Usefulness of Dermatoscopy for the Preoperative Assessment of the Histopathologic Aggressiveness of Basal Cell Carcinoma.

Ann Dermatol

Department of Dermatology, Pusan National University School of Medicine, Busan, Korea. ; Biomedical Research Institute, Pusan National University Hospital, Busan, Korea.

Published: December 2015

Background: Limited information is available regarding dermatoscopic differences between non-aggressive and aggressive types of basal cell carcinoma (BCC).

Objective: To investigate dermatoscopic differences between non-aggressive and aggressive types.

Methods: We evaluated 145 histopathologically confirmed BCCs from 141 patients. Histopathologic types and aggressiveness from 4 mm punch biopsy and their dermatoscopic findings were evaluated. We assessed the statistical significance of dermatoscopic differences between non-aggressive and aggressive types. To objectively predict aggressiveness, we created a "dermatoscopic index of BCC aggressiveness" in which 1 point was added and subtracted for each dermatoscopic finding significantly higher in aggressive and non-aggressive types, respectively.

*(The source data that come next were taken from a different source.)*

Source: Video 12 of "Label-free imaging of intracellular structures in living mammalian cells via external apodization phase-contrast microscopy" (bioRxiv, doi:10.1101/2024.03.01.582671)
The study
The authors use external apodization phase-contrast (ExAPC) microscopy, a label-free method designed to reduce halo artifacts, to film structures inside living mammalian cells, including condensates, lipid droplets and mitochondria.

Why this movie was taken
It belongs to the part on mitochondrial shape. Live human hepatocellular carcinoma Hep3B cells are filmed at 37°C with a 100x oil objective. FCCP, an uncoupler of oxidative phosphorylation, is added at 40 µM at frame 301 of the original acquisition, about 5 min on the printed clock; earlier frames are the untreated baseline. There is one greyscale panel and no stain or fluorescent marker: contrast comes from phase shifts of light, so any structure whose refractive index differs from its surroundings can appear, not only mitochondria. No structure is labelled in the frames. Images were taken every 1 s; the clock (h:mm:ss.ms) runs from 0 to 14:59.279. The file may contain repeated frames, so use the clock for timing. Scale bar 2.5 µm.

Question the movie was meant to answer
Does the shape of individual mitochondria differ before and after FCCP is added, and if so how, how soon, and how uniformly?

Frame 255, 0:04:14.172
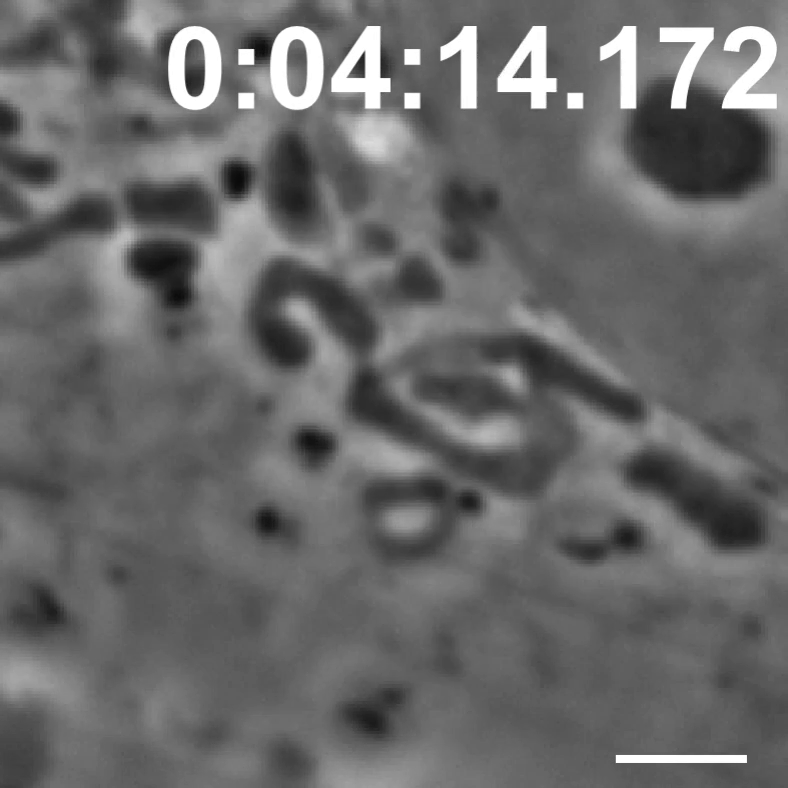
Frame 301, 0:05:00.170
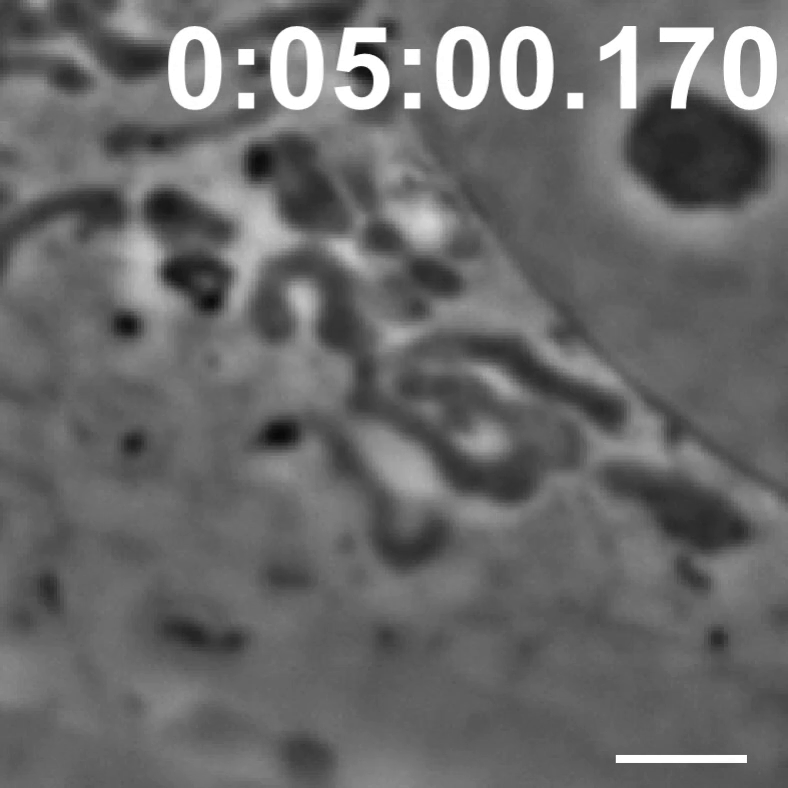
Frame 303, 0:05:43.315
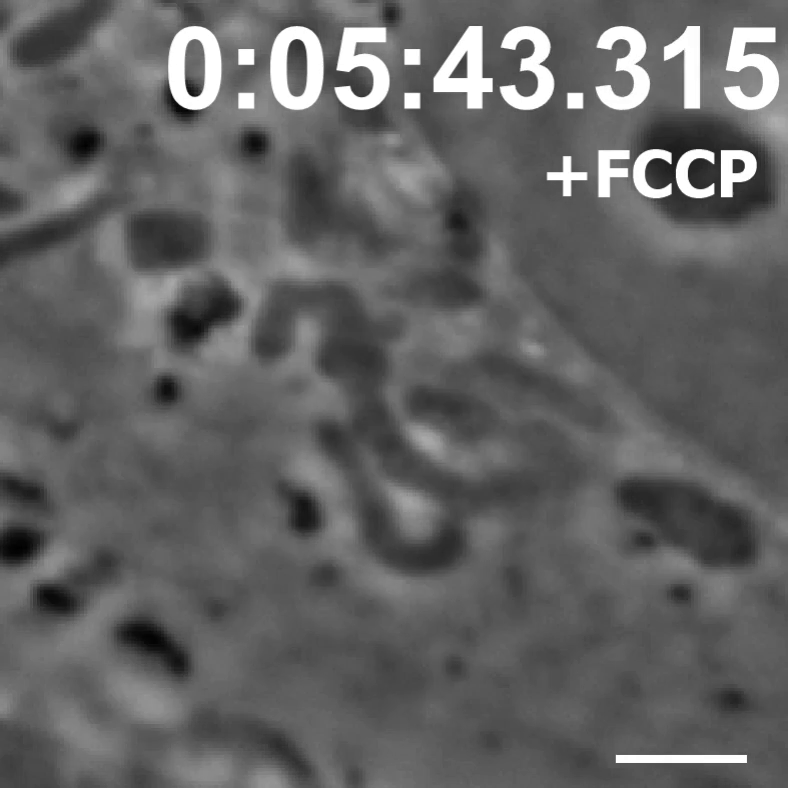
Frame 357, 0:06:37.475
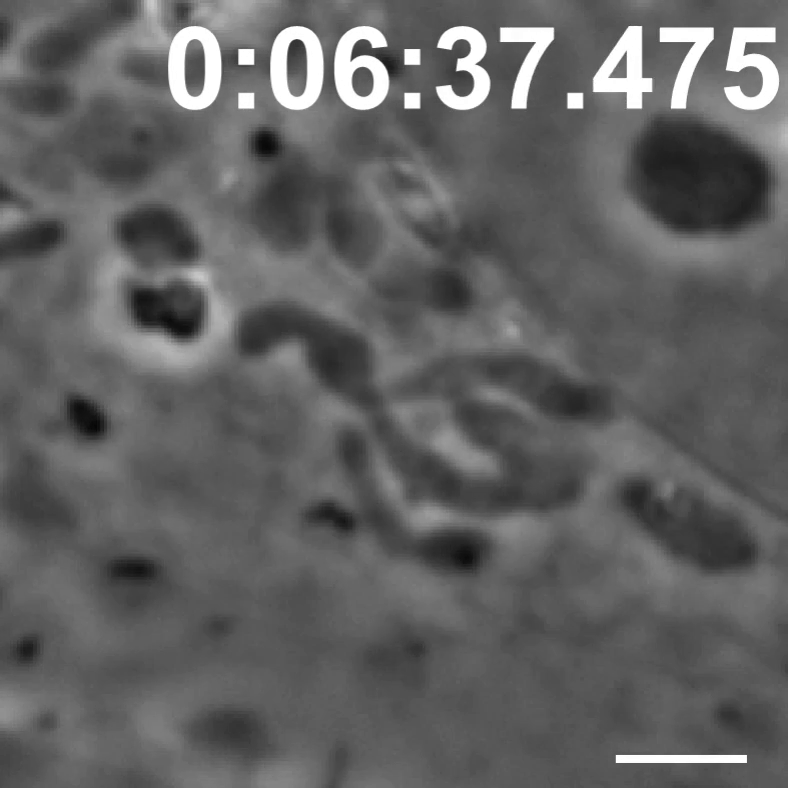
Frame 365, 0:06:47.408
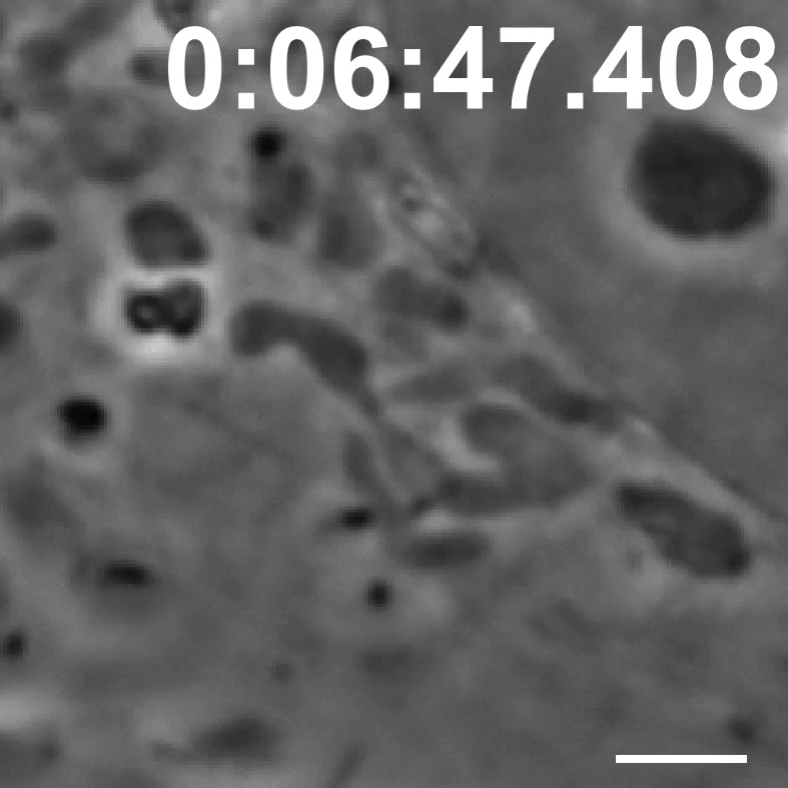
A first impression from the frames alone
Thick mitochondria may round at nearly constant volume, while a thin tubule ends too wide for that. Seen: the compact mitochondrion goes from a brick of about 1.7 x 1.1 µm (4:04-4:14) to a body of 1.2-1.4 µm. The upper one goes from about 2.2 x 1.1 µm to a disc of 1.5-1.7 µm. The long tubule goes from about 2.7 x 0.8 µm (8:25) to an oval of about 2.4 x 1.4 µm, then a disc of about 1.8 µm. Inference from rough eye measurements: if the first two start as cylinders, constant-volume spheres would be about 1.4-1.5 and 1.6 µm wide, so their widening needs no swelling. The tubule's constant-volume sphere would be only about 1.3-1.4 µm, so it must have flattened, swollen or gained material. Against simple rounding, the upper one also looks paler, although a sphere would be optically thicker than the starting rod; shade-off in phase contrast could contribute. Two outcomes in neighbouring mitochondria would refine the summary's 'swelling or lost support'.

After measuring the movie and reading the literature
Thin mitochondrion likely became a dish, not a ball
After an uncoupler was added to one cell, two thick mitochondria rounded with at most a small apparent gain in volume, while one thin mitochondrion spread into a wide, pale-centred shape and later looked rod-like again, which fits a flattened or dented body, perhaps also somewhat swollen, better than a simple swollen ball.

No 3D data, membrane marker or vehicle control exists here, so whether these mitochondria gained volume cannot be settled. What can be tested is whether flat outlines require it.

Three mitochondria in one cell were followed. With one edge rule, and assuming each is round in cross-section, the two thick ones change apparent volume by only x1.17 and x1.16 when they round. The first falls within its own spread; the second does not overlap its two baseline frames, so slight swelling remains possible. Both are weak tests: they changed outline before the drug, and the comparison crosses a 43 s gap with refocusing.

The tubule differs. As a rod it is 0.73 µm wide; between frames 503 and 515 it becomes an oval of about 2.2 x 1.5 µm, which would mean x2.3 in volume if it were solid and round. The reader's contrast between thick and thin is therefore confirmed as geometry, for 2 and 1 mitochondria.

The oval is probably not solid and round. Its centre is pale in 5 of 5 measured frames from 525 to 589 (0.34-0.65 of peak contrast), against 0.79-0.95 in the compact neighbour. It shows half-moon and bowl outlines. In one episode, frames 779-785, it looks rod-like again, with an implied volume of 1.7-1.8 µm3 rather than 2.4-3.1. A flattened or dented body that bends or turns would do this; a swollen sphere would not.

Several measurements cut the other way. The returned rod is about 1.5x the original, so some swelling or added material is quite possible. The pale centre fades at frames 649 and 809, and the near-round upper body also pales centrally late on. The half-moon lies against a neighbour. Integrated contrast is steady on average but varies by about a third, and could not detect water uptake anyway. The decisive change happens beside the granule pair, so continuity is inferred.

In Video 13, U-2 OS tubules about 0.4 µm wide give pale, rim-dark bodies; one could be measured, and it remained joined to tubules. Sampled frames of one untreated Hep3B movie show only transient broad regions.

The source paper reports string-to-globular change and variation, and outlines these bodies in Fig. 6J-L, without geometry. The dish or cup form is already known: PMC5762872 showed by 3D electron microscopy that CCCP makes discoid and vase-shaped mitochondria and argued against simple swelling. What is left is a small, label-free case in which end shape tracked starting width in 3 of 3 mitochondria, and one looked rod-like again: a hypothesis for z-stacks.

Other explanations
(a) Swelling explains the tubule without flattening: 25%. For: returned rod x1.5; both thick bodies x1.16-1.17 under the same rule; PMC5762872 cites increased FCCP diameters and volumes. Against: x1.5 falls short of x2.3, pale centre, return to rod. Integrated contrast CANNOT separate this from flattening, because water uptake leaves dry mass unchanged.
(b) Material gained by fusion, or a different mitochondrion, during 503-513: 10%. For: the rod's right half is hidden by the granule pair and halo, and the returned rod is larger. Against: the left end appears continuous; integrated contrast shows no jump beyond its noise.
(c) Tilt or focus: 5% for the tubule, whose starting width is 0.73 µm in 3 of 3 rod frames. For the 2 thick bodies it is a serious limit: changes of x1.16 are within outline and baseline variation and cross a 43 s gap with refocus.
(d) True ring by self-fusion: low; pale spot opens and closes, and PMC5762872 found few through-holes.

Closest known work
Nearest: PMC5762872 (opened). Same: uncoupled (CCCP) MEF/HeLa mitochondria shorten within minutes, without fission, into pale-centred bodies that 3D electron microscopy shows to be discoid, curved or vase-shaped; it argues against simple swelling and discusses stomatocyte shapes. Left as new: label-free, FCCP, Hep3B; neighbours compared by starting width (n=3); one body seen rod-like again.
PMC12914761 (opened): published version of the source.
PMC13192729 (opened): dark-field scattering as matrix-volume readout, includes FCCP; no shape geometry in the passages read.
PMC12211560 (opening only): model of sphere-tubule shape from membrane area difference.
PMC4247758 (opening only): mitochondrial spheroids.

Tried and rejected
Mixing edge rules: my first comparison used slice widths for rods but outlines for ovals, and slice widths with misplaced midlines for the thick bodies gave lower starting volumes (compact 0.72-1.10, upper 0.62-1.46 µm3), which would have implied larger swelling; replaced by one rule with centred midlines. Integrated contrast as a swelling test: conserved either way. Outlines that failed: upper body at 247, 265, 293, star-shaped rod outlines, dark reference at 491 and 711, U-2 OS lower body at 521 and 581. Rod frames 493-497 are shortened by granule halo. Frames near 367 are out of focus.

Results: Large blue-gray ovoid nests were found more frequently in non-aggressive type than aggressive one (85/105 [80.9%] vs. 21/40 [52.5%], p=0.001). Compared to non-aggressive type, aggressive type had more multiple blue-gray globules (29/40 [72.5%] vs. 57/105 [54.3%], p=0.046), arborizing telangiectasia (29/40 [72.5%] vs. 48/105 [45.7%], p=0.004), and concentric structure (11/40 [27.5%] vs. 12/105 [11.4%], p=0.018). Regarding dermatoscopic index, cases of aggressive type with a score of 1 were most common (n=18, 45.0%), followed by a score of 2 (n=14, 35.0%). Limited number of aggressive type of BCCs and the effect of width on the determination of histopathologic aggressiveness.

Conclusion: Aggressive type BCCs more often exhibited multiple blue-gray globules, arborizing telangiectasia, and concentric structure, while the non-aggressive type exhibited large blue-gray ovoid nests more frequently. Score exceeding 2 on the dermoscopic index can be screening criteria for aggressiveness. These dermatoscopic features and dermoscopic index could be useful for assessing aggressiveness of BCCs before surgery.